- [WORK TO COMPLETE] Reproduce the first line of the entries that follow and each later line, word for word, ending with the one containing "Frame 1024, 00:50".

- [SUPPLIED DATA]
----------

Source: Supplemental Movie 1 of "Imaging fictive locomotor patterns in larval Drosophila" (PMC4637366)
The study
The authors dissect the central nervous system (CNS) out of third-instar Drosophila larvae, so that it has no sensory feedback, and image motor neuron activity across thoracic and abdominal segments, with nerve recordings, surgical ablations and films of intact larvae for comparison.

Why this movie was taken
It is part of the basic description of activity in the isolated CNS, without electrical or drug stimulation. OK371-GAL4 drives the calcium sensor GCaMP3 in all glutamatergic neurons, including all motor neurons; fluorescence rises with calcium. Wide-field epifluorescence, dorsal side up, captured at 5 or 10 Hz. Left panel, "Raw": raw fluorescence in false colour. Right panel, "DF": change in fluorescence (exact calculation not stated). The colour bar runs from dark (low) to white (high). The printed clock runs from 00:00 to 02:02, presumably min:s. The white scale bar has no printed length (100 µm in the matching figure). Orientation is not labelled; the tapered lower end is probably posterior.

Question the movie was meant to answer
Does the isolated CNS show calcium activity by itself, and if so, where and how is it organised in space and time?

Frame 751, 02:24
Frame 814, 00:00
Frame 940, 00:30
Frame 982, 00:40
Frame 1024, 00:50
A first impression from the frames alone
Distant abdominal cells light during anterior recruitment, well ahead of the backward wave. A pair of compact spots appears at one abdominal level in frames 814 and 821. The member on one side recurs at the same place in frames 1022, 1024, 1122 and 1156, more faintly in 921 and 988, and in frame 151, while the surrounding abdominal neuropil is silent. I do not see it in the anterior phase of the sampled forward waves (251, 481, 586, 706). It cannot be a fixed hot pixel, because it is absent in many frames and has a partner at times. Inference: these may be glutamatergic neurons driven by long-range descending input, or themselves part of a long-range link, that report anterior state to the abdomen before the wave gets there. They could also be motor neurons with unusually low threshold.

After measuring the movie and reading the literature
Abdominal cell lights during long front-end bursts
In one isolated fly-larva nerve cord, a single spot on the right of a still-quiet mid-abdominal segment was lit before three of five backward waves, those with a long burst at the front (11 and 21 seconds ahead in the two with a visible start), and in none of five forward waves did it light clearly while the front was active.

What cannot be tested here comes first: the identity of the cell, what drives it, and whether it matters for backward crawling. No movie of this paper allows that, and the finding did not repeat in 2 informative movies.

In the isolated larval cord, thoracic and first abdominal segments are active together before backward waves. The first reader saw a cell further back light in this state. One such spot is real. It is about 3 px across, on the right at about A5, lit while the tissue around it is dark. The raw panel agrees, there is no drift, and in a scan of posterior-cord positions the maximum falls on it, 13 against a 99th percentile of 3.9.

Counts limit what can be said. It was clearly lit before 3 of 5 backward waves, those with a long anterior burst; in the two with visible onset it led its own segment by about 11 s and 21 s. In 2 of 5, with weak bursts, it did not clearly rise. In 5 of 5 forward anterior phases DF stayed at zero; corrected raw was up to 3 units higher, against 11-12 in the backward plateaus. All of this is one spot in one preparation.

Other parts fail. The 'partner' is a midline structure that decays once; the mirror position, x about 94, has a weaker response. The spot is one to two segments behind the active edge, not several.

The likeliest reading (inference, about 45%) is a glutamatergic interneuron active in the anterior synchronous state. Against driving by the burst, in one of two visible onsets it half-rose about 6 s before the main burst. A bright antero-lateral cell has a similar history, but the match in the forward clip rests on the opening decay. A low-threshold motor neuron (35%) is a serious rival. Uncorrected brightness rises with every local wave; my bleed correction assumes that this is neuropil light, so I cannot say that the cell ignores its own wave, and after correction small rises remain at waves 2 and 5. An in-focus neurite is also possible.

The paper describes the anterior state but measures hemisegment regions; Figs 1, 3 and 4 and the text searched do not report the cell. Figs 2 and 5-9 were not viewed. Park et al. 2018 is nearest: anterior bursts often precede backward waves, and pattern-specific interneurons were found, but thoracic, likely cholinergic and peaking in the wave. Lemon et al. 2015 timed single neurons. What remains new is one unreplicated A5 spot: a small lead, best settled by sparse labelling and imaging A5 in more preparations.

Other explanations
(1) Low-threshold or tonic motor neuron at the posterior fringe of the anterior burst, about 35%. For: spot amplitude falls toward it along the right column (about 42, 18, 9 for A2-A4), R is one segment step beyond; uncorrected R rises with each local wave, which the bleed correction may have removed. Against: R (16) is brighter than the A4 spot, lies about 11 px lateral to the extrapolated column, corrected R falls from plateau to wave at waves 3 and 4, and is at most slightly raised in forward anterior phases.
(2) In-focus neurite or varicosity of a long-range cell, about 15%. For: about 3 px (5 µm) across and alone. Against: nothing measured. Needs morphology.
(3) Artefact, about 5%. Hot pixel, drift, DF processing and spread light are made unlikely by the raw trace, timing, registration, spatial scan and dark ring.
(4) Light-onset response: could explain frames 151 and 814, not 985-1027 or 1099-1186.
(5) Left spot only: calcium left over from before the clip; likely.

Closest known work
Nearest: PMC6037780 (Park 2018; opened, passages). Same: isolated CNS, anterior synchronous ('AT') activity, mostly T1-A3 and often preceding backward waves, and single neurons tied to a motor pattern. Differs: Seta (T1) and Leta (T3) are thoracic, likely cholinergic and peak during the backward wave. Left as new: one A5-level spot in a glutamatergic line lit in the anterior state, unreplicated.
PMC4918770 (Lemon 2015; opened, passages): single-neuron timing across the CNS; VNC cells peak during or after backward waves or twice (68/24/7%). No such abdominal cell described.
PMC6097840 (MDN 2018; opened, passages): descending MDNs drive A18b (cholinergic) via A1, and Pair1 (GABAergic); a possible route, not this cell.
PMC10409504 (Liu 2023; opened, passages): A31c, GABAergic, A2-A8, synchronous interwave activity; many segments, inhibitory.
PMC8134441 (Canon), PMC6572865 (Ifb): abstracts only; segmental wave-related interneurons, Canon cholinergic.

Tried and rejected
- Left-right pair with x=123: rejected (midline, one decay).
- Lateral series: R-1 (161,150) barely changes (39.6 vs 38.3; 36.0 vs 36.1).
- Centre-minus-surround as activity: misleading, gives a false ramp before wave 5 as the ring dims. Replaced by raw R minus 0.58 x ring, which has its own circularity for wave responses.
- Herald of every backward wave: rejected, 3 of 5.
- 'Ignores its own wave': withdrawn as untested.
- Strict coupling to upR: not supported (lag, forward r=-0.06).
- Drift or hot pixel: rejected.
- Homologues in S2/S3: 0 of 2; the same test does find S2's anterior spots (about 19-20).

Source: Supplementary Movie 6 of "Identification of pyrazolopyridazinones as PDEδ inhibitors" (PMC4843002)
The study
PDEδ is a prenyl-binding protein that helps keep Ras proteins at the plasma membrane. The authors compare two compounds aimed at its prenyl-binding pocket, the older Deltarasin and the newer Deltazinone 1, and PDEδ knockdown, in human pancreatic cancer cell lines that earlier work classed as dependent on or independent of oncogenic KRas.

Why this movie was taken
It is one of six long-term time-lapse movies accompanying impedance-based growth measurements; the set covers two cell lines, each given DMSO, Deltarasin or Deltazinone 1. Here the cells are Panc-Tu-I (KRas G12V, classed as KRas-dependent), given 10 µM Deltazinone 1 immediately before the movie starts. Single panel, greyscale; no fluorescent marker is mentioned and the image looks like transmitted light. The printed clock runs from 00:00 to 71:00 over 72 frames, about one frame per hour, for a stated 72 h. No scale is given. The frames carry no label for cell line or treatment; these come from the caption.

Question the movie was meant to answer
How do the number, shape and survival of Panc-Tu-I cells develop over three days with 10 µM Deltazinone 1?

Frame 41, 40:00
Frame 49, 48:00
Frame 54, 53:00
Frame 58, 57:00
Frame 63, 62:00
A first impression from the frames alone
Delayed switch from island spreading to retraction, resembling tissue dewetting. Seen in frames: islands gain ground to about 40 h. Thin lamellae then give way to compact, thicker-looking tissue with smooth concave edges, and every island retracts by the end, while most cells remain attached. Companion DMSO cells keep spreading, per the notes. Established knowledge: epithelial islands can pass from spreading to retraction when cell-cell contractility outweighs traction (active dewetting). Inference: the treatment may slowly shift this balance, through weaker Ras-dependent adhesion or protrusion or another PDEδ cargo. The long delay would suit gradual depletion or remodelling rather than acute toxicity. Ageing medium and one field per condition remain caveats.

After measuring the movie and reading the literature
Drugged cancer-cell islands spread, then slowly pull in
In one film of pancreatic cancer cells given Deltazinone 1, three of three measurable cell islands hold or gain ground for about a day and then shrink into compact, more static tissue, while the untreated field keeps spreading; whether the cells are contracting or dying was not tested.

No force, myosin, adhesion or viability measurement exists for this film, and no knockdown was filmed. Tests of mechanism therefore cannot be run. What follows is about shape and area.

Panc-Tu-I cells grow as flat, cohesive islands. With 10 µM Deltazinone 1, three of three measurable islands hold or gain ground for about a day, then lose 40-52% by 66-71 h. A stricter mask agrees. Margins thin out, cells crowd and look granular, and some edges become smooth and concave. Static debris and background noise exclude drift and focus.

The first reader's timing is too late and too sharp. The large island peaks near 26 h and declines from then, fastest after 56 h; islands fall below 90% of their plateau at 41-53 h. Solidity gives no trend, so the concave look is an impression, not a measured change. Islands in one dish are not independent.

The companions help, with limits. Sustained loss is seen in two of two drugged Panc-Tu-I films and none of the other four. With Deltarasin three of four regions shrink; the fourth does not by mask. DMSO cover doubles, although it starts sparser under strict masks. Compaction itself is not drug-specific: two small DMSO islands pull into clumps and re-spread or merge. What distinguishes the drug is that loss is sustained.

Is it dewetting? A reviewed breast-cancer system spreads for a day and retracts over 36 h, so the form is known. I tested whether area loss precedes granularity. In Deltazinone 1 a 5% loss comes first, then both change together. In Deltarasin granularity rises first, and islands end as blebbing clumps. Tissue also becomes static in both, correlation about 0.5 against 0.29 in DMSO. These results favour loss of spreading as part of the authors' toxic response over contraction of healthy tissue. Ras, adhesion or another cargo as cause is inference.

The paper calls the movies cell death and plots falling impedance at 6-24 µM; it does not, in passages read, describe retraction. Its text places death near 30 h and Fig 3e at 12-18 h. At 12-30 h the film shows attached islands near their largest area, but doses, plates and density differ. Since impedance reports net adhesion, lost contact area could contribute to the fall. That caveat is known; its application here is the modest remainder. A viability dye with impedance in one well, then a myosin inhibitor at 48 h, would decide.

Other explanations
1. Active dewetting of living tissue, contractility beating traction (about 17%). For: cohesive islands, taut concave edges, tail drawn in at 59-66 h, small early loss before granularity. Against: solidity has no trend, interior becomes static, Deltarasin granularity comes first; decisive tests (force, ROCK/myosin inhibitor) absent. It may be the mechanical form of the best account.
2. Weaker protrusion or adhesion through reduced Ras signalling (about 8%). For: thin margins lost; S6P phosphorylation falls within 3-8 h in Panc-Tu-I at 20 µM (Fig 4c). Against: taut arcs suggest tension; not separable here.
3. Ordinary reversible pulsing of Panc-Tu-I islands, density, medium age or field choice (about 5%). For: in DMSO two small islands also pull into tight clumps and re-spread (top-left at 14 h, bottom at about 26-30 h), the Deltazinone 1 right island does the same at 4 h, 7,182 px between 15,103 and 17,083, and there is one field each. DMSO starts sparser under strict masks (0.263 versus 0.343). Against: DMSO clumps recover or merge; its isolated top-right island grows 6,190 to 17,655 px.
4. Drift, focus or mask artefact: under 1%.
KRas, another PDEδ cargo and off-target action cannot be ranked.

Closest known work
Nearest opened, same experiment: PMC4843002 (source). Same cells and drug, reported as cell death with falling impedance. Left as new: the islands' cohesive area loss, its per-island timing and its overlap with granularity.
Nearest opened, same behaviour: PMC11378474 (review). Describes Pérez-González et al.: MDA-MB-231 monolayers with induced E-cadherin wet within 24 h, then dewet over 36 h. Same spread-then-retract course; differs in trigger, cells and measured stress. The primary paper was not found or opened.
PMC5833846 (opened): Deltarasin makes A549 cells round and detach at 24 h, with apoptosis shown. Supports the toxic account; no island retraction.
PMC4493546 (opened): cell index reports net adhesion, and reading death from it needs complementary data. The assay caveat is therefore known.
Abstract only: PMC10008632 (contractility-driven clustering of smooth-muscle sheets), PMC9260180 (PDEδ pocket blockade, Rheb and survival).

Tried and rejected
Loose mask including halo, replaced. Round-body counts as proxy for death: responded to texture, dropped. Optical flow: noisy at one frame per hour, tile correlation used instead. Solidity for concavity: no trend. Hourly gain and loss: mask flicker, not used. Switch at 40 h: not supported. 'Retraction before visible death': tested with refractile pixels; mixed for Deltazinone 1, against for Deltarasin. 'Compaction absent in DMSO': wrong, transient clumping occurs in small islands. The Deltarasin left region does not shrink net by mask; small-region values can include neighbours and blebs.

----------

- [PROBLEM SOLUTION]
Source: Supplemental Movie 1 of "Imaging fictive locomotor patterns in larval Drosophila" (PMC4637366)
The study
The authors dissect the central nervous system (CNS) out of third-instar Drosophila larvae, so that it has no sensory feedback, and image motor neuron activity across thoracic and abdominal segments, with nerve recordings, surgical ablations and films of intact larvae for comparison.

Why this movie was taken
It is part of the basic description of activity in the isolated CNS, without electrical or drug stimulation. OK371-GAL4 drives the calcium sensor GCaMP3 in all glutamatergic neurons, including all motor neurons; fluorescence rises with calcium. Wide-field epifluorescence, dorsal side up, captured at 5 or 10 Hz. Left panel, "Raw": raw fluorescence in false colour. Right panel, "DF": change in fluorescence (exact calculation not stated). The colour bar runs from dark (low) to white (high). The printed clock runs from 00:00 to 02:02, presumably min:s. The white scale bar has no printed length (100 µm in the matching figure). Orientation is not labelled; the tapered lower end is probably posterior.

Question the movie was meant to answer
Does the isolated CNS show calcium activity by itself, and if so, where and how is it organised in space and time?

Frame 751, 02:24
Frame 814, 00:00
Frame 940, 00:30
Frame 982, 00:40
Frame 1024, 00:50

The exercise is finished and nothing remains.